What nice about c.c.profiling is that you can wrap and name specific parts of your code in (prof :name ...). When you then call (profile ...) at the top-level of your code you get a table of min/mean/max runtimes for each named code section as well as how often each were called. When you don't want profiling on anymore set *enabling-profiling* to false and the `prof` macros disappear leaving your original code running without any interference from the profiler.

Looking forward to your future posts (pun semi-intended).
John
2009-10-18 21:38:31
What version of Clojure does this work with?  I tried 1.0, but it backtraces with an error: Exception in thread "main" java.lang.Exception: Unable to resolve symbol: transient in this context (transient-ca.clj:33)
Lau
2009-10-18 21:40:02
@John: Like I state as the very bottom this works with the snapshot alpha of Clojure, meaning pull it directly from Github and compile with 'ant'. Transients are bleeding edge :)
John
2009-10-18 22:25:00
I missed it in the "ps".  Sorry!  Thank you!
jdz
2009-10-22 11:32:53
I'm [slowly] writing a blog post about Brian's Brain in Common Lisp. And before I bash your implementation into corner, I'd like to point you to following deficiencies in your version:
- Your version will bail go down burning if supplied with odd width (easily fixable).
- At least on my computer it animates garbage if I supply it with geometry 160x100.
- Even with the default geometry, the brain's evolution should be symmetric. Yours gets assymmetric.

And I'm not mentioning the issue with double-buffering (on relatively fast computers, I suppose).
Lau
2009-10-22 12:27:46
@jdz: Hey my friend. As any respectable Common Lisper you're not keeping up with the times. In the post I clearly say how to modify the for loop if you want to support asymmetric boards, and in one of my first comments I also note that it's a naive board translation, skipping 1 row down on overflow, simply because the point of this post was to show of transients and type-hints, nothing else.

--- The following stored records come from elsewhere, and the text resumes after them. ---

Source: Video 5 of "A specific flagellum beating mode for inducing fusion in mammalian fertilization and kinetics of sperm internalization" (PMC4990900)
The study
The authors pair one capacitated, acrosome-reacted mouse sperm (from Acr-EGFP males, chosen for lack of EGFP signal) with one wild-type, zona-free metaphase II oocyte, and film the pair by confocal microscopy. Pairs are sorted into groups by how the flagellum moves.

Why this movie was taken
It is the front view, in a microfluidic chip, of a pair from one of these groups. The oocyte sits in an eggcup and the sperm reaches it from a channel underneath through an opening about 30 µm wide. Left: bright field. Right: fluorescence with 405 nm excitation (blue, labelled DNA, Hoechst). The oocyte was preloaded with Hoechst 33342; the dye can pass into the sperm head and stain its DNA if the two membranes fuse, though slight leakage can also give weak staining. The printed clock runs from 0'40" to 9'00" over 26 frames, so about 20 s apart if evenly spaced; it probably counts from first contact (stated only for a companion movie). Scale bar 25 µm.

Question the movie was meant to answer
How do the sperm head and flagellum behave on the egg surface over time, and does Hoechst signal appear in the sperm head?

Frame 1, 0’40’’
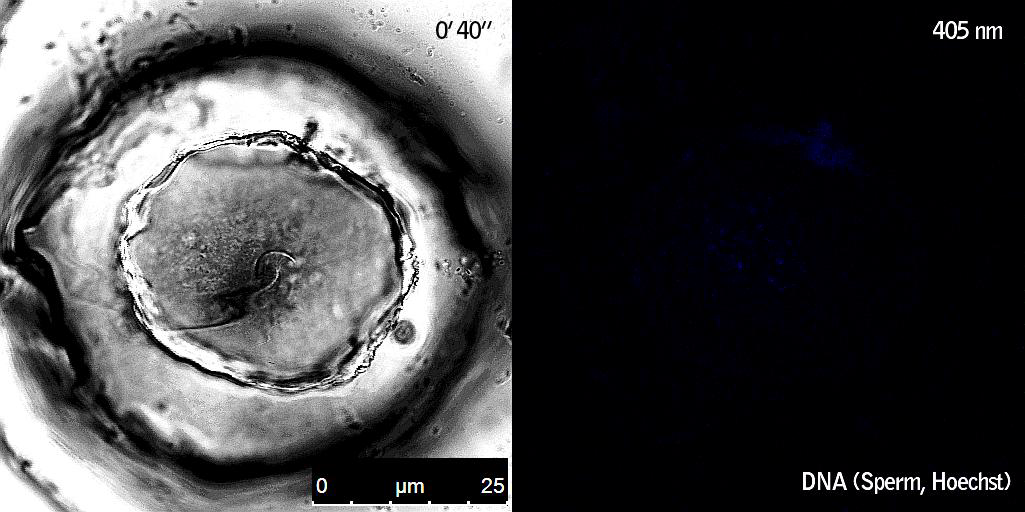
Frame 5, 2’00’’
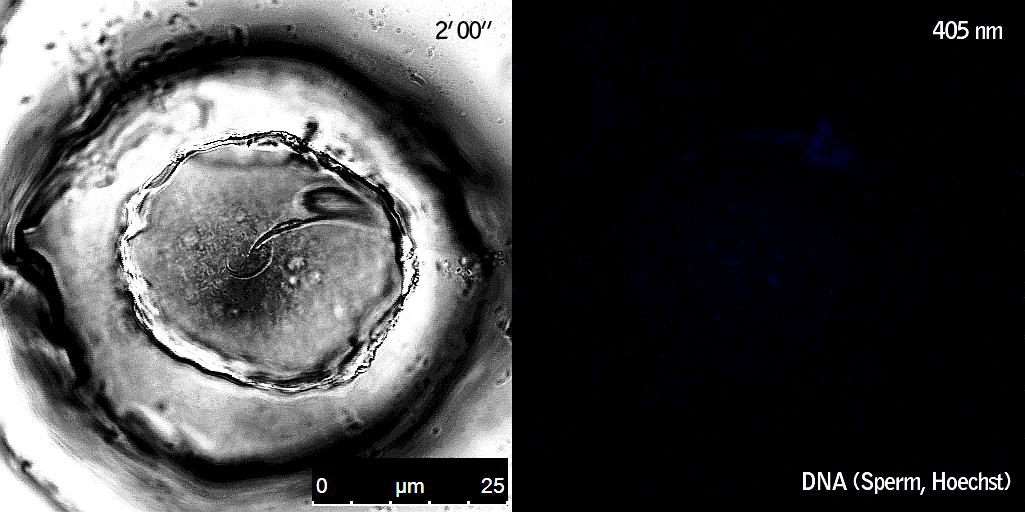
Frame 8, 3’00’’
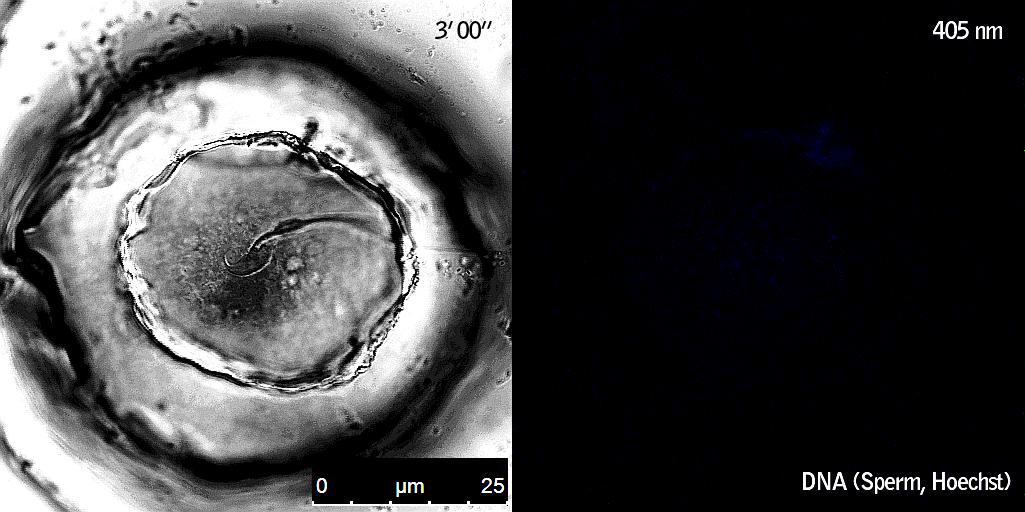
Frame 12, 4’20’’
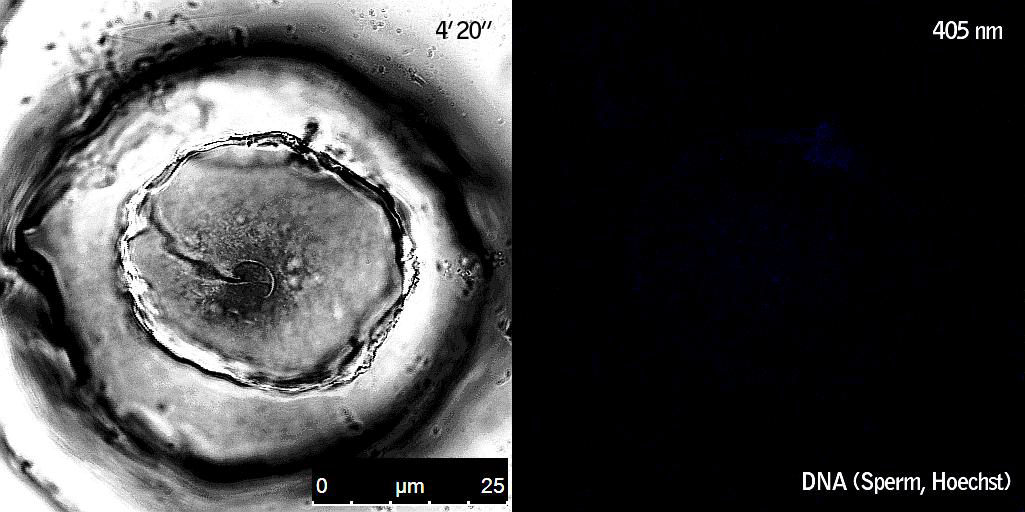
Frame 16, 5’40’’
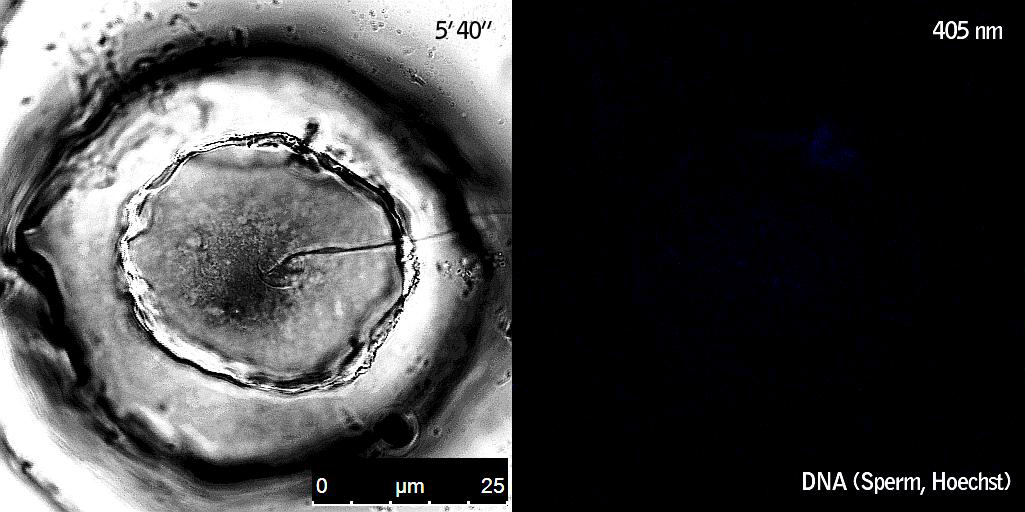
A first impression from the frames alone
The proximal flagellum is nearly always curved to the same side, apparently away from the hook. Seen: traced outward from the neck, the first clear bend turns the same way (clockwise in this view) in most curved frames. It is clearest at 2'40", 3'00", 3'20"-4'00", 5'00", 5'40", 6'20"-7'00", 7'40" and 8'00". The flagellum is nearly straight at 4'40", 6'00" and 7'20", and 2'20" may show a slight opposite bend. If the free end of the curved head outline is the hook tip, these are anti-hook bends. Other mouse work links pro-hook and anti-hook bends to different calcium sources. Inference: the attached sperm may hold one strongly asymmetric waveform while the whole cell swings both ways. A one-sided bend should favour turning in one direction, yet the large swings appear to reverse, so something outside the axoneme (rim, contact) may set the direction. The notes describe bends but never their sign.

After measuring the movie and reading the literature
Egg-attached sperm tail base bends one way
In one mouse sperm stuck to an egg, the first few micrometres of tail curved away from the hooked side of the head in 16 of 19 readable images, a bias already reported for mouse sperm held by the head on glass.

What cannot be tested comes first. This is one sperm, photographed about every 20 s while its tail whips about once a second. No swing is followed, so the direction of motion, the cause of the bend and any calcium source are out of reach. None of the four other movies gives a test.

What is seen: a mouse sperm head is a flat hook, and here its tip and the neck are clear enough to tell the two sides apart in 19 images. Over the first ~5 µm the tail turns away from the hook by more than 10° in 16 of 19, toward it in 1, and is near straight in 2. Hand-guided traces and a search given only the neck and a rough direction agree on this tally, with means of 28° and 26°, and the search recovered synthetic curves of both signs. They disagree on size in frames 11 and 21, and starting points were chosen by eye. Only 10 images exceed twice their own tracing error. Frame 3 is a clear exception, and in frames 9-11 the next bend is reversed, so the rule holds only near the neck. An earlier trace gave mixed signs because it often started inside the head. The movie's last three frames are copies of frames 18, 19 and 21.

Two artefacts could mimic a bend. Each image probably takes up to two seconds to scan (inferred), and some tails look broken. But of 9 images where the measured piece spans few rows, 7 bend away and none toward the hook. The rim could push the tail; the sign is the same with the tail pointing right, up or left, but no rim-free view exists.

The likeliest explanation is ordinary. The nearest paper I opened reports that, in mouse sperm held by the head on glass, the average tail is concave away from the hook in the midpiece and toward it further out in most samples. Another ties the one-sided beat to the cheek facing the surface. The source paper describes the whiplash swing and head pivot; Figs 2, 4, 5, 6 and 8, the supplement and the text read give no bend sign.

What is left as new is small: the known bias in one sperm attached to an egg. Whether its sign survives a reversal of the swing, and whether fusing sperm differ, needs fast front-view recordings of several cells.

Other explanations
1. Scan distortion as the main cause, ~0.1. Ten slices per about 20 s implies up to ~2 s per image (inference from a check and the clock), so rows may be recorded at different beat phases. For: broken or doubled tails in frames 2, 5, 19, 22. Against: 7 of 9 few-row images keep the bend. It may distort the S in frames 9-11. Line rate is not given in the Methods read.
2. Rim contact or viscous drag as the main cause, ~0.15. For: the visible tail reaches the rim; no image without a rim is available. Against: same sign with the tail right, up and left, beginning within 5 µm of the neck. Not tested directly.
3. Fixed kink at the neck rather than an asymmetric beat, ~0.3 as a component of the built-in curvature. Against a rigid kink: turn ranges from -33° to +84°. Not excluded.
4. Calcium-store hyperactivation particular to non-fusing sperm, ~0.1; no test here.
5. Hook misread, <0.05: the outline agrees with the contour in Fig. 6b and Video 4 and the hook sketch in Fig. 8.

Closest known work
Nearest: PMC8159377 (opened), tethered mouse sperm. The time-averaged shape is concave anti-hook in the midpiece and pro-hook in the principal piece in most of its five wild-type and five knockout samples; it calls net asymmetry well known and cites Woolley 2003 for neck bending. Same: species, sign, place, later reversal, head held. Differs: glass instead of egg, high-speed traces, many beats. Left as new: only that the same sign is seen in one acrosome-reacted sperm attached to an egg.
PMC4354980 (opened): the cheek facing the surface sets waveform bias and spin direction of tethered mouse sperm; some do not spin. Differs: one-way spin, not a back-and-forth swing.
PMC12894720 (opened at passages): erratic beating causes abrupt head rotations tangential to the egg membrane and failure to fuse; no bend sign in those passages.
PMC10879342 (opened at passages): nothing on hook direction.
Links of pro-hook and anti-hook bends to calcium sources are from memory; the searches did not find them, so they are only a lead.

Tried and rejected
First automatic trace: rejected because many starts lay inside the head. Frames 24-26: dropped as copies. Frames 1, 2, 19, 22: dropped as blurred or broken. Videos 1-3 as comparison: dropped, head seen edge-on or hook unresolved. A check failed on a syntax error. The search method in a check was checked on synthetic curves of both signs and zero before use of its tally.

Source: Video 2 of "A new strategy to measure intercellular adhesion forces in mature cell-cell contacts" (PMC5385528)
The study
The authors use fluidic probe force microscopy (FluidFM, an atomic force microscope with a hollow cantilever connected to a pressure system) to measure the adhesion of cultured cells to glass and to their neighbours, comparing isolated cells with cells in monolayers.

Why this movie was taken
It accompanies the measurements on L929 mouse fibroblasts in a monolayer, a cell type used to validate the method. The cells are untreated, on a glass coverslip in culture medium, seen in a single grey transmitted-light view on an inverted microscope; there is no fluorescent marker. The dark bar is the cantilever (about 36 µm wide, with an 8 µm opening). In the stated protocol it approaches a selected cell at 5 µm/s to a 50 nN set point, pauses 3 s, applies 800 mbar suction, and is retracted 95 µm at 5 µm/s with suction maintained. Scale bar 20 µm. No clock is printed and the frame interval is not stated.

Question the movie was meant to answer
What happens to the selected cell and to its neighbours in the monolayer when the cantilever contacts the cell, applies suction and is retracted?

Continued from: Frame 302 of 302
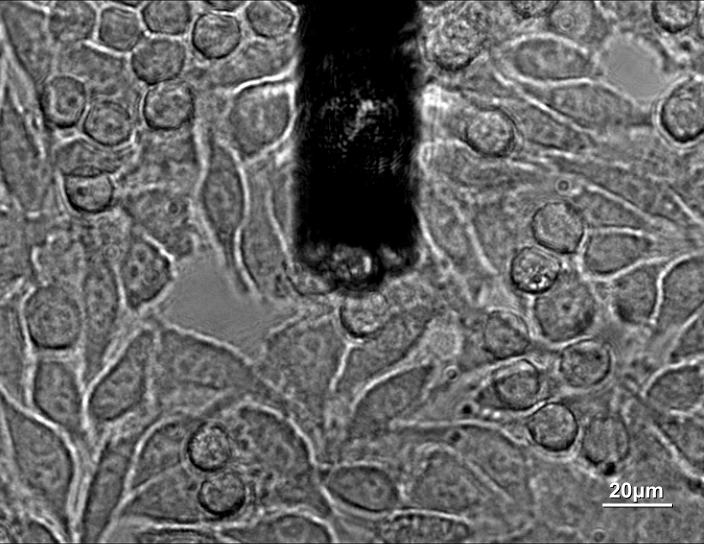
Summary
Each L929 fibroblast is held to the glass by substrate adhesions and, more loosely, to its neighbours; actomyosin tension keeps it spread against these attachments. Lifting one cell loads both sets of bonds. No clock is printed, so times are frame numbers.

In frames 1-8 the probe is positioned over an intact, unloaded layer. The gap then closes steadily until about frame 96, when the focus shift stops abruptly, probably at contact. During the hold to about frame 145, a small lasting change appears only at the aperture (frames 107-108), possibly the onset of suction. From about frame 146 to 247 the approach is retraced in reverse and beyond it. If this is the stated 95 µm ramp at 5 µm/s, the movie runs at about 5 frames per second and the hold lasted roughly 9 s, longer than the stated 3 s. During the pull the tip no longer looks as it did at equal defocus on the way down: the cell margin beside it changes (frames 150-172) and granular material gathers at the opening (frames 181-245). When the probe slides away in frames 248-255, it uncovers a smooth patch, and a compact body is distinct at the aperture by frame 263. By frame 302 the patch, about 30 by 25 µm, lies beside well-resolved cytoplasm and is almost certainly bare glass.

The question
The movie answers much of this. The selected cell was very probably pulled off whole. Before the pull, the parts of the site exposed in frame 1 carry the texture of a spread cell; afterwards the site is as featureless as the distant cell-free gap (frame 302). The tip, clean during the approach, carries a rounded body (frames 263-302). Contact and the start of retraction can be timed approximately, and suction only tentatively. The moment of final rupture cannot, because the cantilever covers most of the target.

The neighbours answer clearly. They stay attached, with no visible tearing, dragging or strands. Most shift by about 0.2 µm or less during the pull; the border under the tip appears to shift up to 0.4 µm, possibly an optical effect of losing its partner. At the end the spread neighbours that can be compared lie within about 0.1 µm of their frame 1 positions. Adhesion force, and the cell-cell share of it, requires the force curves.

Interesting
First, the neighbours are hardly disturbed and their new free edges neither recoil nor advance through frame 302. In Supplementary Video 1 of the same paper a large, flat cell leaves strands at the tip and a dark, folded edge at a neighbour, so gross tethering would probably be visible here. The L929 neighbours may carry little tension across their contacts, consistent with their loose colonies and lack of gap junctions (PMC2246987), being held mainly by their own substrate adhesions. Confidence is moderate, since brief recoil under the cantilever would be hidden. Laser cutting of borders, traction microscopy and longer imaging of gap closure would test this, as would comparison with cadherin-expressing L cells.

Second, the vacated site looks clean. The bonds to glass may have failed without leaving much cell material, or adhesion remnants may be too thin to see. Confidence is low. A membrane dye plus labelled integrin or vinculin, viewed by TIRF after removal, would distinguish these.

Third, rounded cells persist in clusters, some apparently overlapping spread cells (frames 84 and 302). They could be mitotic, poorly attached or piled up, since L929 cells are reported not to be contact-inhibited (PMC2246987). I am confident of their thickness but not of the cause. DNA and phospho-histone H3 staining, confocal stacks and detachment forces for rounded versus spread cells would help.

RE DoubleBuffering, if there is a bug in the java lib, you're the first guy to have noticed it - I wonder if its a single unit issue.
jdz
2009-10-22 12:56:34
Oh, my bad, missed the assymmetry note.  Although it conflicts face-to-face to your own "design goals" (referring to "how much would you have to change this code for it to work in 3 dimensions?" in Ikeda map article). I mean -- why would you intentionally write code that has specific assumptions about the input data when you can as easily write the general version?  I just don't get it.

And about the row-skpping I also don't agree. It does not matter how fast you can get me wrong results!

You have done a good job of showing how easy it can be to write something interesting to play with.  And you are to blame that I'm writing my own implementation.  But is showing off features more important than doing great job?

(I have a little pet theory that deing things right would make the code be not as concise and nice as in your articles, but I'll leave that to your conscience.)

And thanks for the articles, keep up the good work and let's hope I don't have anything to bitch about in the future! :P
jdz
2009-10-22 13:50:05
Just adding to my reply: the asymmetry note is not correct.  The problem with the cords definition is that the wrong indices are used for dimensions vector.  If the indices are swapped, everything works just fine.